In July 2003, John Chipman, a producer for CBC Radio's The Current, travelled to Srebrenica to report on the eighth anniversary of the massacre of 8,000 Bosnian Muslims by Bosnian Serbs.

Serb forces attacked Srebrenica in early July 1995. By July 12, Muslim women and children were being bused to Muslim territory. Men between the ages of 12 and 77 were detained for questioning.

By July 16, reports of the massacre of Muslim men began to leak out, as Muslim soldiers who managed to get out of Srebrenica started arriving in Muslim-held territory.





Hasan Nuhanovic and wife
Hasan Nuhanovic knows the mountains towering over Srebrenica well.

For three years, they were his second home.

During the war in Bosnia, he worked for United Nations peacekeepers as a translator and a guide.
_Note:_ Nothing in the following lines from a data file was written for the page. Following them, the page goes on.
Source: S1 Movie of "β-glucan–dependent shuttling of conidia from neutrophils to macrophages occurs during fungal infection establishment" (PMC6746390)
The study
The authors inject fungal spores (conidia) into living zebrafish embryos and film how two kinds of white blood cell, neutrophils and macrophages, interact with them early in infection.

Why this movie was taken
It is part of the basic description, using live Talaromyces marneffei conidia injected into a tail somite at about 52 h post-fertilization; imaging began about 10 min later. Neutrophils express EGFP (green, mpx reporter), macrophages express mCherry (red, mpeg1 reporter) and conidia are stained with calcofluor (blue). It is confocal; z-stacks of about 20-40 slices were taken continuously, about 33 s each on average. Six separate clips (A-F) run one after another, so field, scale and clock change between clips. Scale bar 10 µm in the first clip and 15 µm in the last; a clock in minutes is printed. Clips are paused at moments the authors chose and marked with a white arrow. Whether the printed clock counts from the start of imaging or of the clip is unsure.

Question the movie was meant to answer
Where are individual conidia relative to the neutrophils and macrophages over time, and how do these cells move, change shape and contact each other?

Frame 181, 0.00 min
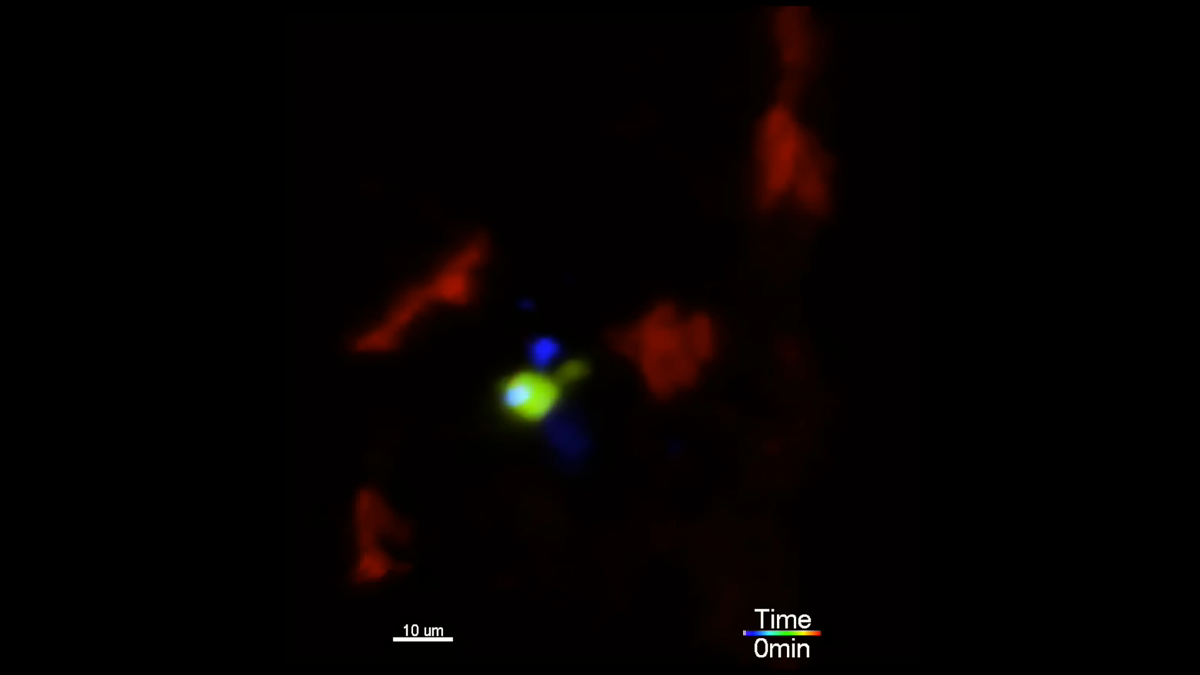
Within minutes of fungal spores entering the tail muscle, the embryo's innate phagocytes are already engaging them, and at least one neutrophil appears to have taken up a conidium. At this age the fish has no working adaptive immunity, so early defence falls to two cell types: neutrophils, fast amoeboid cells reported by mpx-driven EGFP, and macrophages, usually slower and more branched, reported by mpeg1-driven mCherry. Both recognise fungal wall sugars, extend actin-driven membrane around a spore and enclose it in a phagosome. In mammals, *T. marneffei* can survive and grow inside macrophages, so which phagocyte holds a spore matters. Calcofluor binds wall chitin and so tracks the original spore walls, but does not report whether a spore is alive.

Here a compact neutrophil, about 9 µm across, carries a conidium whose calcofluor signal overlaps its EGFP at one edge, probably internalised, although a projection cannot exclude a spore lying above or below. The cell also extends a short process toward a macrophage about 10 µm away. A second conidium sits against or just beside the neutrophil with no clear EGFP around it, and dimmer calcofluor signal lies nearby. Several macrophages surround the group, some elongated, one broad and lobed, none visibly holding a spore. The movie will test how these contacts develop.

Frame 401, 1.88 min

He helped soldiers navigate the terrain, pointing out the Serb artillery units perched atop the nearby hills.

That job saved his life.

When Serb forces overran Srebrenica in the summer of 1995, he was allowed to stay inside the old, sprawling battery factory that the Dutch troops were using as their base.
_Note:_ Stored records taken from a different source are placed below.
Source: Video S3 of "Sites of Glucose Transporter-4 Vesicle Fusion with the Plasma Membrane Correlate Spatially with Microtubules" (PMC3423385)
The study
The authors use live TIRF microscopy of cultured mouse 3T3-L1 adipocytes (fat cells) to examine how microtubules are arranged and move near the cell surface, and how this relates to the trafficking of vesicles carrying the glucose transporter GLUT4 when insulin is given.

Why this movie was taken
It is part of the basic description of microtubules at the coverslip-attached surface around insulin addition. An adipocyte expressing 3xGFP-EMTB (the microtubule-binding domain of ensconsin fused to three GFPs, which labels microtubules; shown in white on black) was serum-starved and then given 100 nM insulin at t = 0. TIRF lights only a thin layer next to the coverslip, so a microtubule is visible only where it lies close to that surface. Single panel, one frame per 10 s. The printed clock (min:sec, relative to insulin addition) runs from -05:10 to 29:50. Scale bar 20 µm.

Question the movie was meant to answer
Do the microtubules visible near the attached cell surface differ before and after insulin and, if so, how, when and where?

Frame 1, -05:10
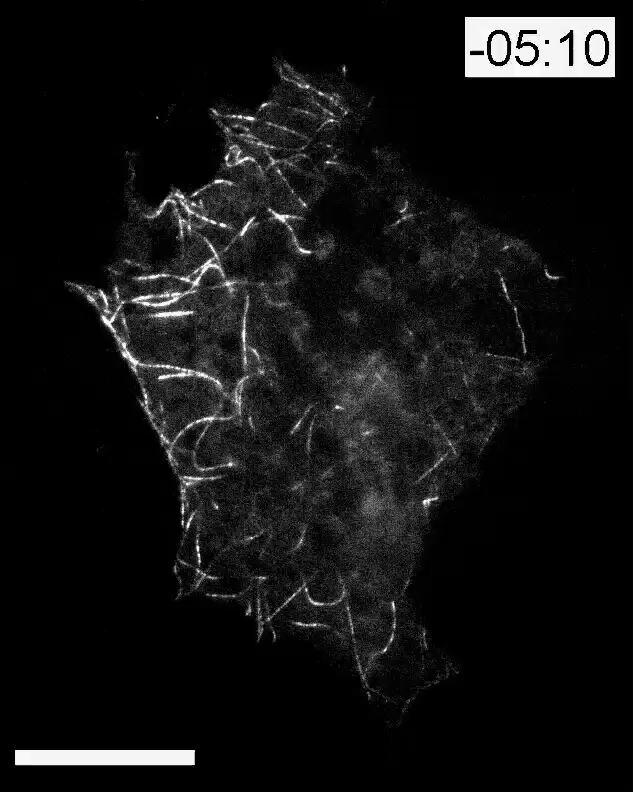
In this adipocyte, microtubules grow and shrink from their ends and serve as tracks on which kinesin and dynein carry cargo, including GLUT4 vesicles, between the cell interior and the cortex. In fat cells generally, starvation keeps most GLUT4 inside; insulin, through PI3K and Akt, drives these vesicles to dock and fuse with the plasma membrane. The experiment asks whether insulin also changes the microtubules just above the attached membrane. EMTB binds along the whole microtubule lattice, so a filament brightens, fades or vanishes as it approaches or leaves the surface, as well as when it grows or depolymerizes.

Five minutes before insulin, the starved cell holds a sparse, uneven set of microtubules at its base. They concentrate along one long edge, where several run together beside the membrane and others curve inward, and in the narrow lobe next to it. The middle and the opposite side have only short, isolated segments over a diffuse haze, probably unbound reporter and out-of-focus microtubules. Many segments stop abruptly; these may be true ends or places where a filament rises into the cytoplasm, perhaps over lipid droplets or organelles. A still frame cannot show how dynamic they are, so this is the baseline pattern.

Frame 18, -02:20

His family, however, was not allowed to stay. As Nuhanovic watched, his parents and brother were marched out to the compound gate.

Serb soldiers waited just outside.

"I brought my brother [to Srebrenica] to serve him to the Serbs on a plate, says Nuhanovic. I thought I did the best thing at that moment; to bring him to the safest place in the region, which was the Dutch battalion base, not knowing they were going to hand him over to the Serbs. If he had gone to the forests with his friends many of his friends survived. At least he would have had a chance to run and fight for his life.


Srebrenica
It's been almost eight years since the end of the war in Bosnia. For relatives of the victims, the pain lingers. Many are left wondering what happened to their missing loved ones.
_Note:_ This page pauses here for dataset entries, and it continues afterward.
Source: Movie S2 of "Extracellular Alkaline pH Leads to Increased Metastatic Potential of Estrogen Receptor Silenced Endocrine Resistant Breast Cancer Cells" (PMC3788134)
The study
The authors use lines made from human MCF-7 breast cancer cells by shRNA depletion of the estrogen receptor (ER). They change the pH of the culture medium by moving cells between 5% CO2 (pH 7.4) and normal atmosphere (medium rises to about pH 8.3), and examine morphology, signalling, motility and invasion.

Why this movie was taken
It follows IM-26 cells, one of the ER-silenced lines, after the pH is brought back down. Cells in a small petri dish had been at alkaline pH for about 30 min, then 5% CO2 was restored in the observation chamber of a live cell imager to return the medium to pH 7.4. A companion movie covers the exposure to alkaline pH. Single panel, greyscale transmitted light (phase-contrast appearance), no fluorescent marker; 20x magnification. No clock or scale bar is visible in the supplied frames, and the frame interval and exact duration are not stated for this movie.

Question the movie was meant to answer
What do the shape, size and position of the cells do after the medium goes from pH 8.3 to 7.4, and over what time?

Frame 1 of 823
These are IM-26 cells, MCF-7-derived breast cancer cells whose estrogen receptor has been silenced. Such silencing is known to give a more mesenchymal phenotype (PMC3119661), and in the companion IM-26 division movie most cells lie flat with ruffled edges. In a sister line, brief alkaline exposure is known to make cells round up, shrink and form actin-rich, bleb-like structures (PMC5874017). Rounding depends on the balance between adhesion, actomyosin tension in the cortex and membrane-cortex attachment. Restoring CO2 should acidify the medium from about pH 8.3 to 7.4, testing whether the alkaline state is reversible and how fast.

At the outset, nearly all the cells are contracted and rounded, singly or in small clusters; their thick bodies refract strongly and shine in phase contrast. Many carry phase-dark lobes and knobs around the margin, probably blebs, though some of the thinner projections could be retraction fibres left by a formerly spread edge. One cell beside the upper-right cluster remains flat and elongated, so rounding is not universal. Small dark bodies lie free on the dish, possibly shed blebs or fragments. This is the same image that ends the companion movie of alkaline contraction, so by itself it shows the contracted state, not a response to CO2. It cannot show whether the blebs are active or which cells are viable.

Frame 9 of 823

Srebrenica knows the pain of unanswered questions. Thousands of Muslim men and boys were slaughtered after Serb forces overran the town. Only now are Srebrenica's victims being identified and given proper burials.

Hasan's search

After the war ended, Nuhanovic searched for his family, driving through the Bosnian countryside, talking to anyone who might know what happened, praying that the stories and the rumours weren't true, that they had somehow escaped the mass executions and the mass graves, that they were alive somewhere in the hills or maybe being held in secret prison camps.

Then, slowly, he learned the truth.

"My brother and father were probably taken to the soccer field in Bratunac, along with 4,000 other men and boys, he says. On the same day, my mother was taken to a prison in my town in Vlasenica. She was actually killed there. I don't want to talk about the details because some of these bastards are still living in that town. Apparently there were six of them. First, they tried to rape my mother. At that time I think she was 48.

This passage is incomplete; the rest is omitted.